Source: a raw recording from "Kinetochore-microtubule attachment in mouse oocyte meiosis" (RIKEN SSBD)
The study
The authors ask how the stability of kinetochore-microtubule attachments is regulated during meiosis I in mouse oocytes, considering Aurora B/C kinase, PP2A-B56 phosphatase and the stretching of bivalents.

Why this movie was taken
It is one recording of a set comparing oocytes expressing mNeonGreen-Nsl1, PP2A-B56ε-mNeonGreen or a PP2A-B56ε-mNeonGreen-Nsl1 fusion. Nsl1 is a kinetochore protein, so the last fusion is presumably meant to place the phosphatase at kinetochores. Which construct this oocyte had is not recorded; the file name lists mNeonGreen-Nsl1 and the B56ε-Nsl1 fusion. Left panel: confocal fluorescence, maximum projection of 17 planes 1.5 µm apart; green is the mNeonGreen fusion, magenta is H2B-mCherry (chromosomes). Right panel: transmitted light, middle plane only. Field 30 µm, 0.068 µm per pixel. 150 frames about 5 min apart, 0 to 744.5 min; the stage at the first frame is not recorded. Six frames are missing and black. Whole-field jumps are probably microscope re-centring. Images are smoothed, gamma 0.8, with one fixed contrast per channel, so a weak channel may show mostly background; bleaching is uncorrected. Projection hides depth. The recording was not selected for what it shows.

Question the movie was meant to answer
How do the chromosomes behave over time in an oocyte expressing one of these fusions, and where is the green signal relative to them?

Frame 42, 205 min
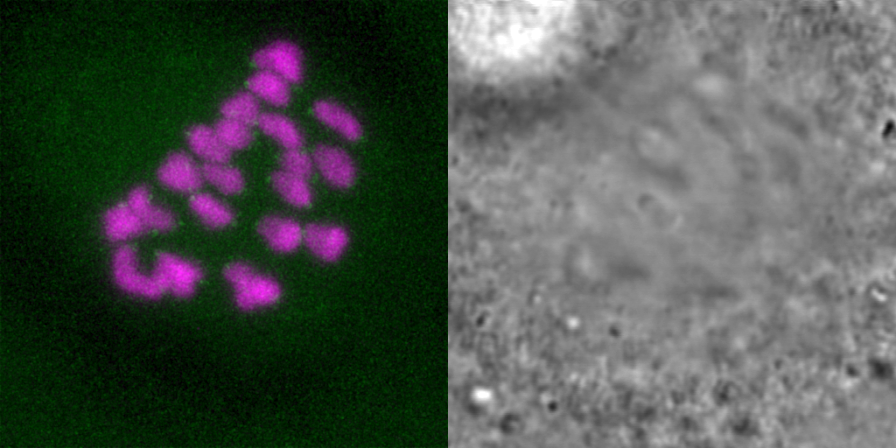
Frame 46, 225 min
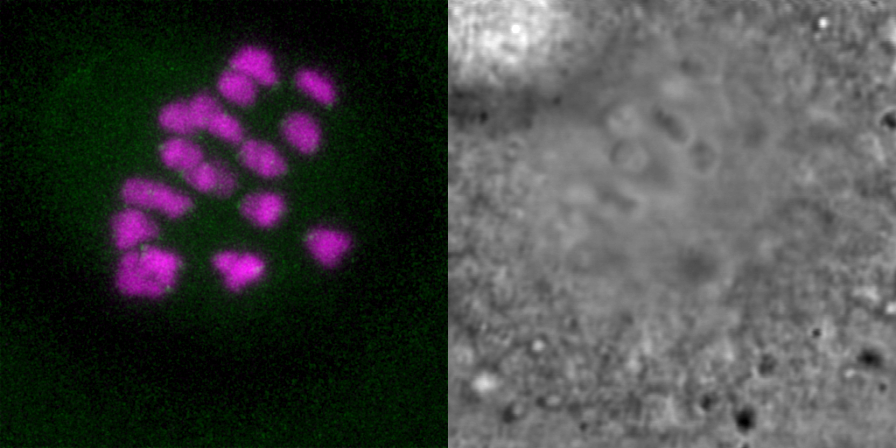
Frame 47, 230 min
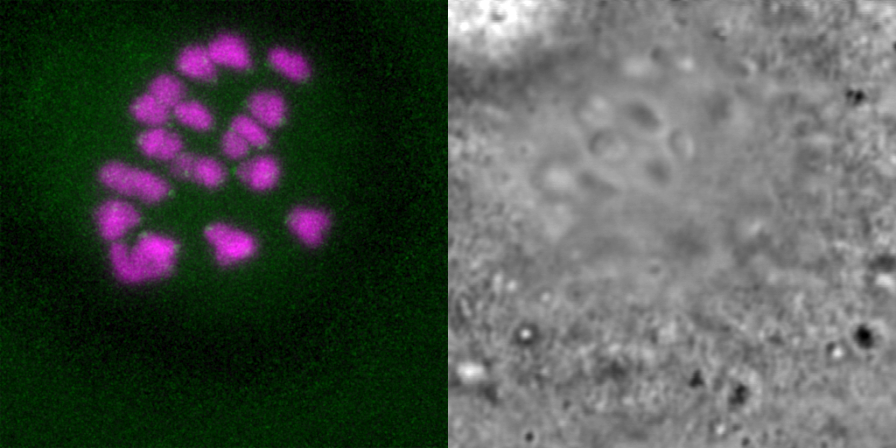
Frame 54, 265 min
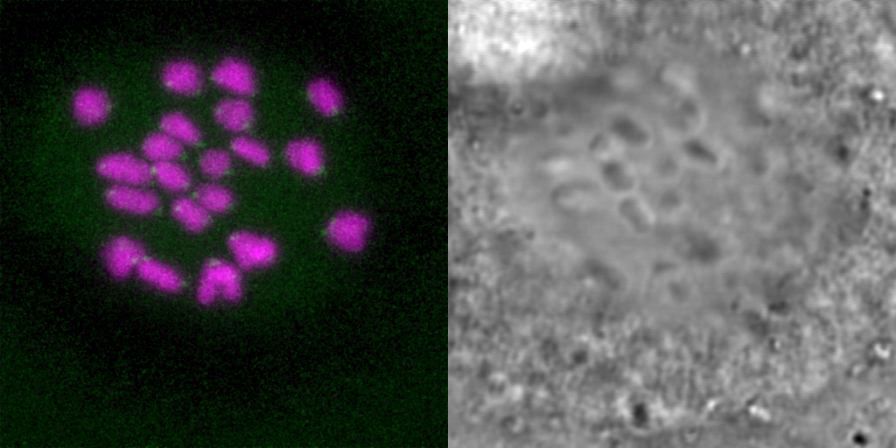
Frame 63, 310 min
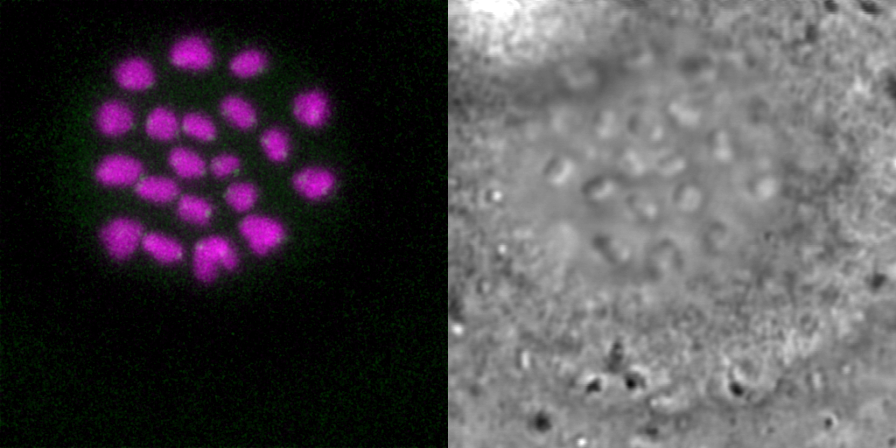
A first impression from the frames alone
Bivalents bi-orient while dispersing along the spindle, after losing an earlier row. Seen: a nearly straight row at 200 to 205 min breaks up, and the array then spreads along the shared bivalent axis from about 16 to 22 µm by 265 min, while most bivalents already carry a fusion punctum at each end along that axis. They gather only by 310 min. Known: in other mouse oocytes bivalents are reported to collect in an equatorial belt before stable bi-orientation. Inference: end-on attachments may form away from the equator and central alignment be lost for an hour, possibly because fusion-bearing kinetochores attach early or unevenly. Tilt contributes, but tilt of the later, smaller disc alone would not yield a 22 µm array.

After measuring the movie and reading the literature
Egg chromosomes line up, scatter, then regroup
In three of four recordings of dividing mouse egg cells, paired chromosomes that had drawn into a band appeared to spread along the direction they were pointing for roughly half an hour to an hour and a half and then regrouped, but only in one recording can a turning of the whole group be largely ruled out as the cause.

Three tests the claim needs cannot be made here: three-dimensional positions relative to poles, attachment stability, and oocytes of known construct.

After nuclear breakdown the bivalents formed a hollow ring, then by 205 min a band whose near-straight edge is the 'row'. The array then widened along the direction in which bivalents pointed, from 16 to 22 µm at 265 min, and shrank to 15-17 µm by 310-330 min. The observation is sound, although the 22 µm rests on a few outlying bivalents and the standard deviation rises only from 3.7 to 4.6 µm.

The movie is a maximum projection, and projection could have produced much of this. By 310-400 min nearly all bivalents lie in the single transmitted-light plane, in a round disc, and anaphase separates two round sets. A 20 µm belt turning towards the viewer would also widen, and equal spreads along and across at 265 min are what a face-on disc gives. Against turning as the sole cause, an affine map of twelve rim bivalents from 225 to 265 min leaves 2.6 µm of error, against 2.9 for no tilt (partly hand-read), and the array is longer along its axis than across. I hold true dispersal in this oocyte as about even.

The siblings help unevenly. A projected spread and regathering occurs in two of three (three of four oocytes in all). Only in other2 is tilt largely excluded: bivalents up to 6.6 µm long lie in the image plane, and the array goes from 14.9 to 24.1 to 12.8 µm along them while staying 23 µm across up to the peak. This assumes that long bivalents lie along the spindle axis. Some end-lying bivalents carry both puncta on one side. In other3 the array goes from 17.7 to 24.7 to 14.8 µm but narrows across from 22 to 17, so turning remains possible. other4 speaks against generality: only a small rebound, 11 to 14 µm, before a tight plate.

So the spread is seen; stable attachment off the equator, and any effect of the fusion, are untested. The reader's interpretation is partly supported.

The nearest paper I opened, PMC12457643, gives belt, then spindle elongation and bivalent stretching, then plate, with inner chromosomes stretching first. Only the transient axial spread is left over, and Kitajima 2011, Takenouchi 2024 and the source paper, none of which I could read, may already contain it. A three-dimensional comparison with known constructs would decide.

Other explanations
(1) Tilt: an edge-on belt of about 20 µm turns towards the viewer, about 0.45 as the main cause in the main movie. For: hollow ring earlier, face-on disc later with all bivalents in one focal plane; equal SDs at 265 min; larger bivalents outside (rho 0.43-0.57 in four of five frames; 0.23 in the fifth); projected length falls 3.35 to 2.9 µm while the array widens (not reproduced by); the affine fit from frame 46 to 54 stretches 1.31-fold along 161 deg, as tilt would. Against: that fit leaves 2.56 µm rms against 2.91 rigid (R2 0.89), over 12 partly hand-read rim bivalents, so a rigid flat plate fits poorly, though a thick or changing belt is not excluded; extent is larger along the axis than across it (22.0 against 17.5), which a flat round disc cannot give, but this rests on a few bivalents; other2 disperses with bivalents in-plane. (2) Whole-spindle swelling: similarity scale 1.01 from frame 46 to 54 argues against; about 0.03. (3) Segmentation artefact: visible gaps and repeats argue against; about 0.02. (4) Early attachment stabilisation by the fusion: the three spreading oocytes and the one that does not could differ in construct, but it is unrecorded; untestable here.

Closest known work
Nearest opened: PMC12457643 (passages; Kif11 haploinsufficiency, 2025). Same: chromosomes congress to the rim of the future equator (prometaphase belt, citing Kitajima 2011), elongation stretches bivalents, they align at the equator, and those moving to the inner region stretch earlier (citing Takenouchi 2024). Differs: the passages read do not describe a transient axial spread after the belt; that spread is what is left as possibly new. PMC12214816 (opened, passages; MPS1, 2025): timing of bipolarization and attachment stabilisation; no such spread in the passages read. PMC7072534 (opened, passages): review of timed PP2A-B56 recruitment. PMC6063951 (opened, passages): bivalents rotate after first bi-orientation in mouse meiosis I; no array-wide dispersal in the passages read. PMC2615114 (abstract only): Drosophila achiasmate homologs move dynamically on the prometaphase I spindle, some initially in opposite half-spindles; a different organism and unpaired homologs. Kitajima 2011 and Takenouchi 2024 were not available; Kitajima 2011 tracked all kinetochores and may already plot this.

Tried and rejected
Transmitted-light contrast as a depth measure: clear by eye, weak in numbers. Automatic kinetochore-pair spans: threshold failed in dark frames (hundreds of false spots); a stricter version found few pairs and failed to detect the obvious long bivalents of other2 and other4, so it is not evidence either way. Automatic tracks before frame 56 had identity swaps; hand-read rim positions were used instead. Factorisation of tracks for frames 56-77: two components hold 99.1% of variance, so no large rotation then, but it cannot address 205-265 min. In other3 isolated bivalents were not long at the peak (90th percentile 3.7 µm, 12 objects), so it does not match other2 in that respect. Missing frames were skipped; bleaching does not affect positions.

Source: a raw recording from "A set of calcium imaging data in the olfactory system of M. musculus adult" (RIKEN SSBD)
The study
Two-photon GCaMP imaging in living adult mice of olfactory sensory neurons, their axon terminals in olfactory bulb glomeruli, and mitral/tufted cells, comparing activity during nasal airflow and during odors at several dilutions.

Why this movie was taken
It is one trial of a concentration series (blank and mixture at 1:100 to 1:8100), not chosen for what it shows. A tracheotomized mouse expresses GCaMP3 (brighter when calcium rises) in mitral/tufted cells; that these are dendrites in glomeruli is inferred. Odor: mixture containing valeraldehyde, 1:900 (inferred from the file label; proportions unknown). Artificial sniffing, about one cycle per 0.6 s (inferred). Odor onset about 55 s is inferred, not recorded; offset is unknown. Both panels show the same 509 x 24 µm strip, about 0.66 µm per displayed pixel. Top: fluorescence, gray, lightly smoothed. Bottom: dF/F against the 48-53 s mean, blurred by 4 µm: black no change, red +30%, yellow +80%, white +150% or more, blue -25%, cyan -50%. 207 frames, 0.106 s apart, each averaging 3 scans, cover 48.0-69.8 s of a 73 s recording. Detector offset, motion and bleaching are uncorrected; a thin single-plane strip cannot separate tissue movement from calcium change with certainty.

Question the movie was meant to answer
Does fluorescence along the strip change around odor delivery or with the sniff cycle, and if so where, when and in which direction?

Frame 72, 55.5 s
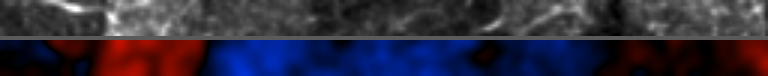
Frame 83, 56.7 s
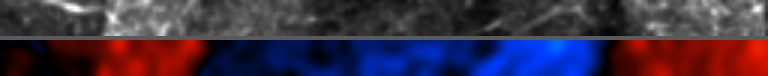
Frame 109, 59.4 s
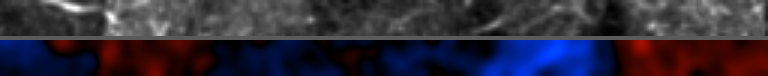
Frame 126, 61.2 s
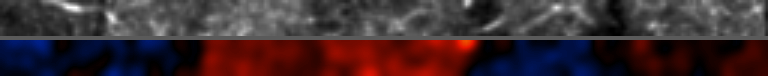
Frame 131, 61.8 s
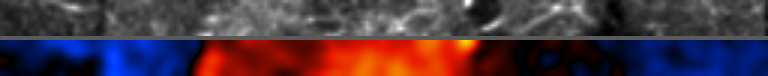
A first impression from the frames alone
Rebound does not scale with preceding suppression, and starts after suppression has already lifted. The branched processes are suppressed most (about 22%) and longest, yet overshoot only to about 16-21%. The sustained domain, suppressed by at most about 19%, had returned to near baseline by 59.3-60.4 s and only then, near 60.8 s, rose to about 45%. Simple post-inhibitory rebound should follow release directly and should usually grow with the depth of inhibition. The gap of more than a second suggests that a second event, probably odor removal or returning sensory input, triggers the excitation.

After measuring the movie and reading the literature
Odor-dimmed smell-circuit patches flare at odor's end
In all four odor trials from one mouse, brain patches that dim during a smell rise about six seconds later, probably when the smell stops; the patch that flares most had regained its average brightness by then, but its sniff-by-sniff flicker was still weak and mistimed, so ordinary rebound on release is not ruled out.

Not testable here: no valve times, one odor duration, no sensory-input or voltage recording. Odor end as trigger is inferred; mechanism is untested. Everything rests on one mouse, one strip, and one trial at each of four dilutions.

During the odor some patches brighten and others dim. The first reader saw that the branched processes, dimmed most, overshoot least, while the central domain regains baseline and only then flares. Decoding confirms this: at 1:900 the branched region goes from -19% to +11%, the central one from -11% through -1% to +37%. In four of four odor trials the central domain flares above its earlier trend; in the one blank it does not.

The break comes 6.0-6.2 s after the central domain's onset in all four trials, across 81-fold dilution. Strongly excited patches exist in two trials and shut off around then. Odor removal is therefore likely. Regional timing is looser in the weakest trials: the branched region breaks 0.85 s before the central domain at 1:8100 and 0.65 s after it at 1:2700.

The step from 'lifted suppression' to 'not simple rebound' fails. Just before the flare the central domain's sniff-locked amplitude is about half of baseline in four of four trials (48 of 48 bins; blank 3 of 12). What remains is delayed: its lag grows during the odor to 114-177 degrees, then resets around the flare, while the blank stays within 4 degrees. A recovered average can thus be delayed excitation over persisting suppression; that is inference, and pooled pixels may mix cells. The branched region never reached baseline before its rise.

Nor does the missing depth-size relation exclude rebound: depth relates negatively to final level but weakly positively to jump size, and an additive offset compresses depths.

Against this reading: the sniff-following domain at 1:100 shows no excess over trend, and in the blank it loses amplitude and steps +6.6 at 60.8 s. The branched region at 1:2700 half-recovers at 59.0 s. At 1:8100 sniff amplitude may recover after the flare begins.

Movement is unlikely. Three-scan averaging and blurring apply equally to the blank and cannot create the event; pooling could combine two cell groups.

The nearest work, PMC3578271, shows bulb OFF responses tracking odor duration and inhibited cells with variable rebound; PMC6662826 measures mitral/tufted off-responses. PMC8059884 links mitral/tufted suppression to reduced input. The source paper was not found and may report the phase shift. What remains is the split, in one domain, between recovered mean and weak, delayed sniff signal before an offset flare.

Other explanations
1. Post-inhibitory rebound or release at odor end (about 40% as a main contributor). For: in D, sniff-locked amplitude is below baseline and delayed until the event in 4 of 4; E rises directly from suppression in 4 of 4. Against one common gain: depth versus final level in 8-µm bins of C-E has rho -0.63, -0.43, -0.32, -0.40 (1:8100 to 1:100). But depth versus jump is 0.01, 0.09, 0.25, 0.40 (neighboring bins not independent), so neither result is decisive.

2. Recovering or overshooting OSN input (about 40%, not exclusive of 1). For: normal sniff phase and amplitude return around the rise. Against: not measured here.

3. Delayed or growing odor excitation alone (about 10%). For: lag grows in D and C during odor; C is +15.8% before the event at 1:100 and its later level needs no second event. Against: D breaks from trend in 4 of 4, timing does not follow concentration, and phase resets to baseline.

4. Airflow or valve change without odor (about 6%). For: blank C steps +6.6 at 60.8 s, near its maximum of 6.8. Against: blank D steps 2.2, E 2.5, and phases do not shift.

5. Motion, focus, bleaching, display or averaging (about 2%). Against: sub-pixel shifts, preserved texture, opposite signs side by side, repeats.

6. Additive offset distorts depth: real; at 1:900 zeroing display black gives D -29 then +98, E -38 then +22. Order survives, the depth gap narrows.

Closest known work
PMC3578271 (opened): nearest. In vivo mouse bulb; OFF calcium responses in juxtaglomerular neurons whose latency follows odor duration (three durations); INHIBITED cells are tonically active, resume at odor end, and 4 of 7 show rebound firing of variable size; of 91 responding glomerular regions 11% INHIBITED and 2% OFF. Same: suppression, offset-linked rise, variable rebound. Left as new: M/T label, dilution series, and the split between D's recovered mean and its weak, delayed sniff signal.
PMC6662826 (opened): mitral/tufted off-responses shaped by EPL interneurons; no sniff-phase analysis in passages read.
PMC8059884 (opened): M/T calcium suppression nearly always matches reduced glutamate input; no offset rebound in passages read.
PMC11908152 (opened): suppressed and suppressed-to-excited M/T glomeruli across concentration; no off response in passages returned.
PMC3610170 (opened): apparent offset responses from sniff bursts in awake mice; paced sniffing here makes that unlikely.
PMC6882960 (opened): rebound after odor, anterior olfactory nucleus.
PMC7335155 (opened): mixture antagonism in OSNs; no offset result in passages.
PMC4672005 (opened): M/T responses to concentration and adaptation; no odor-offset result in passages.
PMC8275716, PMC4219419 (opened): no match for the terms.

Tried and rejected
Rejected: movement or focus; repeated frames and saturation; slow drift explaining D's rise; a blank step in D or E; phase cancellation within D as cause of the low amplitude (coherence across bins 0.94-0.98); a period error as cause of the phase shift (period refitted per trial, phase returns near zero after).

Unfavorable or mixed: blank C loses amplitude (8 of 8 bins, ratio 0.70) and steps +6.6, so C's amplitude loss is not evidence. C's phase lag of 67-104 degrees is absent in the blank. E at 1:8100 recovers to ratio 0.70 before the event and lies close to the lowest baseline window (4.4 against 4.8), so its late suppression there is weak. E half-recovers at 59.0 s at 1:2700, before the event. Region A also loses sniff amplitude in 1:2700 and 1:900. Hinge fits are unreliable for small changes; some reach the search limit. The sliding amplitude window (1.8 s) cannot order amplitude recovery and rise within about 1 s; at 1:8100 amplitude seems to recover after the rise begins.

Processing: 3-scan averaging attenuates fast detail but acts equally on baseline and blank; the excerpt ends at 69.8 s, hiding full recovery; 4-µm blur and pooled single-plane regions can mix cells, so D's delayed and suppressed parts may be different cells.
----------------------------------------
## ACTIVITY
Nothing but the lines from the one with "Frame 46, 225 min" to the one with "Frame 63, 310 min" above, both included, should be transcribed, exactly and without pictures.

## TASK RESPONSE
Frame 46, 225 min
Frame 47, 230 min
Frame 54, 265 min
Frame 63, 310 min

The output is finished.